The teams that get this right treat offline evals as a deployment gate (the build fails if quality drops below threshold) and online evals as a continuous monitoring signal (alerts when production quality diverges from the offline baseline). Running only one of these is like having unit tests but no production monitoring, or production monitoring but no tests. Both halves are load-bearing.
The Arize Team's Honest Starting Point
The Arize team's retrospective on building their own agent, published in May, is worth reading because it starts where most teams actually are: "our 'testing framework' was a Google Doc. We'd write down queries, record the responses, make changes, check if things improved, and repeat. It was painful, inefficient, and didn't scale."
The core problem they identified: AI agents aren't deterministic. The same input produces different outputs across runs, which means manual spot-checking is structurally incapable of catching regressions. You need enough test cases, run enough times, with scoring that aggregates across the variance — not a human eyeballing five examples and deciding it "seems fine."
This is also why the H1 2026 retrospective from Digital Applied describes regression detection moving from "optional bonus" to "default expectation" among teams running customer-facing LLM features. The field is converging on a norm: prompt changes require eval gates, the same way code changes require tests.
The Operational Implication
If you're a small team, the minimum viable harness is simpler than it sounds: a labelled test set in version control, a runner that scores your prompt against it, and a CI step that blocks promotion if scores regress. The eval-harness-template gives you the scaffold in TypeScript or Python. Braintrust's CI/CD review covers the tooling options for the scoring and reporting layer.

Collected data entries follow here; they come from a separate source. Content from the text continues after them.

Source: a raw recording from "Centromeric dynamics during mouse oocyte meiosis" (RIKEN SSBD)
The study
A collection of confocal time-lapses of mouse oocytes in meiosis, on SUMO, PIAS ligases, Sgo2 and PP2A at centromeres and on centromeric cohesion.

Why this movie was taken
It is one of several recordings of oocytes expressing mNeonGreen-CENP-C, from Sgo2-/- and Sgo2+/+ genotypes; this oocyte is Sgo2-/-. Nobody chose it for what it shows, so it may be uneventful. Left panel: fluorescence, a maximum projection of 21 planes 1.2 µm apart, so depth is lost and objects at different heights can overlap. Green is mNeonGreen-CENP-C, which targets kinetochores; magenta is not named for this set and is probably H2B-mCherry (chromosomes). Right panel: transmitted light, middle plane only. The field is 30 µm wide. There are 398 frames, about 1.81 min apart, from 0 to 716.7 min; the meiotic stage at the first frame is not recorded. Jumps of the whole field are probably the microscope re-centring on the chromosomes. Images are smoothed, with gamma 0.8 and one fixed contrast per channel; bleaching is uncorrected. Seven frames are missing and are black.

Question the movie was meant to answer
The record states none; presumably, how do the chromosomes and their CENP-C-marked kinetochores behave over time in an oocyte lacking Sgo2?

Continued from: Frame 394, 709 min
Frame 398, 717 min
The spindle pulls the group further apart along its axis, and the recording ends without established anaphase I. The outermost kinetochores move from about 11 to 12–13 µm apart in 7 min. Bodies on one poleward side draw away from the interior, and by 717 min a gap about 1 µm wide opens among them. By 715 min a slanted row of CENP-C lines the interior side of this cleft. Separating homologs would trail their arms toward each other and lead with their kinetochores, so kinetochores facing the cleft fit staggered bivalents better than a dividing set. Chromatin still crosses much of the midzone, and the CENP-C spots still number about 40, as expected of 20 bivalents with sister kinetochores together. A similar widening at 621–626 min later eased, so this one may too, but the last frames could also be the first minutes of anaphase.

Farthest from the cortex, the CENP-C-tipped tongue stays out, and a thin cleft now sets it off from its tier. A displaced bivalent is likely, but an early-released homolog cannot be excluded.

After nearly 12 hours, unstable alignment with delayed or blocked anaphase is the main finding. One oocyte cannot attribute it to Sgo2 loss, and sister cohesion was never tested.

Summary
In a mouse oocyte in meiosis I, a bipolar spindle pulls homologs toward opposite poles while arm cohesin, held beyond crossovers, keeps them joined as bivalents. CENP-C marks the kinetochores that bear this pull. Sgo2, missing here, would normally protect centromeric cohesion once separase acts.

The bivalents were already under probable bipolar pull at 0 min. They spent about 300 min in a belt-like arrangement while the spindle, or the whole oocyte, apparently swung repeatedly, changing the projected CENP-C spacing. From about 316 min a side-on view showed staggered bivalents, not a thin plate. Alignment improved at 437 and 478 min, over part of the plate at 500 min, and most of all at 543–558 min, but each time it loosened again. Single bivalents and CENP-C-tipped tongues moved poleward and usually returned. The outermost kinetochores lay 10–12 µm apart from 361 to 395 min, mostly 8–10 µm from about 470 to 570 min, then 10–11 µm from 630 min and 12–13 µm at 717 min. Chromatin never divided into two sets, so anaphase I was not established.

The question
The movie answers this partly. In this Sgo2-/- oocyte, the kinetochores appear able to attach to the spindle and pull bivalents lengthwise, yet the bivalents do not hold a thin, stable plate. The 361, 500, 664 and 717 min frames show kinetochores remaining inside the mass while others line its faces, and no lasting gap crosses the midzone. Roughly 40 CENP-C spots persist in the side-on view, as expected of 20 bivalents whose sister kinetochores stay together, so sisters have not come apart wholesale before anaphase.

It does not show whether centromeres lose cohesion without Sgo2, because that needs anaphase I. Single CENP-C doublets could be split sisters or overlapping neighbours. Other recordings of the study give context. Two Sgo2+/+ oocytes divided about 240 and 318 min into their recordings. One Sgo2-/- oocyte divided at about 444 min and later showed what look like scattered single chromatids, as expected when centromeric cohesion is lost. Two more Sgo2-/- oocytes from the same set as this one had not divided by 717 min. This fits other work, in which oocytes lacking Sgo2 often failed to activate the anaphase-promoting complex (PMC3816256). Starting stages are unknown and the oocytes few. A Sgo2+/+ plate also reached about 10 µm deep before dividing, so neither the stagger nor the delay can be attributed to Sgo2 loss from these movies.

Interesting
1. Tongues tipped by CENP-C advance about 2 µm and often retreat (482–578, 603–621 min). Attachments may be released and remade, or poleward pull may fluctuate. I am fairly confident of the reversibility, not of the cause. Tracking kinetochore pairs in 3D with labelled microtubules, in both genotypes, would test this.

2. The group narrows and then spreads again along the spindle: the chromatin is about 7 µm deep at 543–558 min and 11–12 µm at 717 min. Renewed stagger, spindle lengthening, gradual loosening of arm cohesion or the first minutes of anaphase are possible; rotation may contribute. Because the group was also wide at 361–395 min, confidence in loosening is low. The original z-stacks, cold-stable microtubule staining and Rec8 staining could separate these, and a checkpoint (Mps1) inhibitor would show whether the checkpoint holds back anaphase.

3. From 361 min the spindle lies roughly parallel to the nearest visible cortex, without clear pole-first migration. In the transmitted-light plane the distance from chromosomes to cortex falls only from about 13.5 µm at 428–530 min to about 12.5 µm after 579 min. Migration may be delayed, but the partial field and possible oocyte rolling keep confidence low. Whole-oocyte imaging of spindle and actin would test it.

The harder part is cultural: whoever owns the prompt needs to own the test set. If the test set lives with a different team, or doesn't exist, the harness is theater. Prompt changes are code changes. The test set is what makes that statement mean something.
Eval Patterns
Score distributions, not just averages. A prompt change that moves average quality from 7.2 to 7.4 while increasing the variance — more 9s but also more 4s — is probably a regression on the cases that matter. Track p10 and p25 scores alongside the mean. A floor that drops is a problem even when the ceiling rises.
Reliability Notes
Version your prompts like you version your code. Prompt changes that aren't tagged and tracked make rollback nearly impossible. When a production incident traces back to a prompt edit, "we changed the wording last Tuesday" is not a rollback plan. Git history for prompts, with the same discipline you'd apply to a config file, is the minimum.
Cost Watch
Run your eval suite against a cheaper model first. If you're using an LLM-as-judge scorer, the judge doesn't need to be your most expensive model. A smaller model running thousands of eval cases per deployment adds up fast. Validate that your cheaper judge correlates well with human ratings on a calibration set, then use it for the high-volume automated runs. Reserve the expensive model for the ambiguous and adversarial cases where judgment quality actually matters.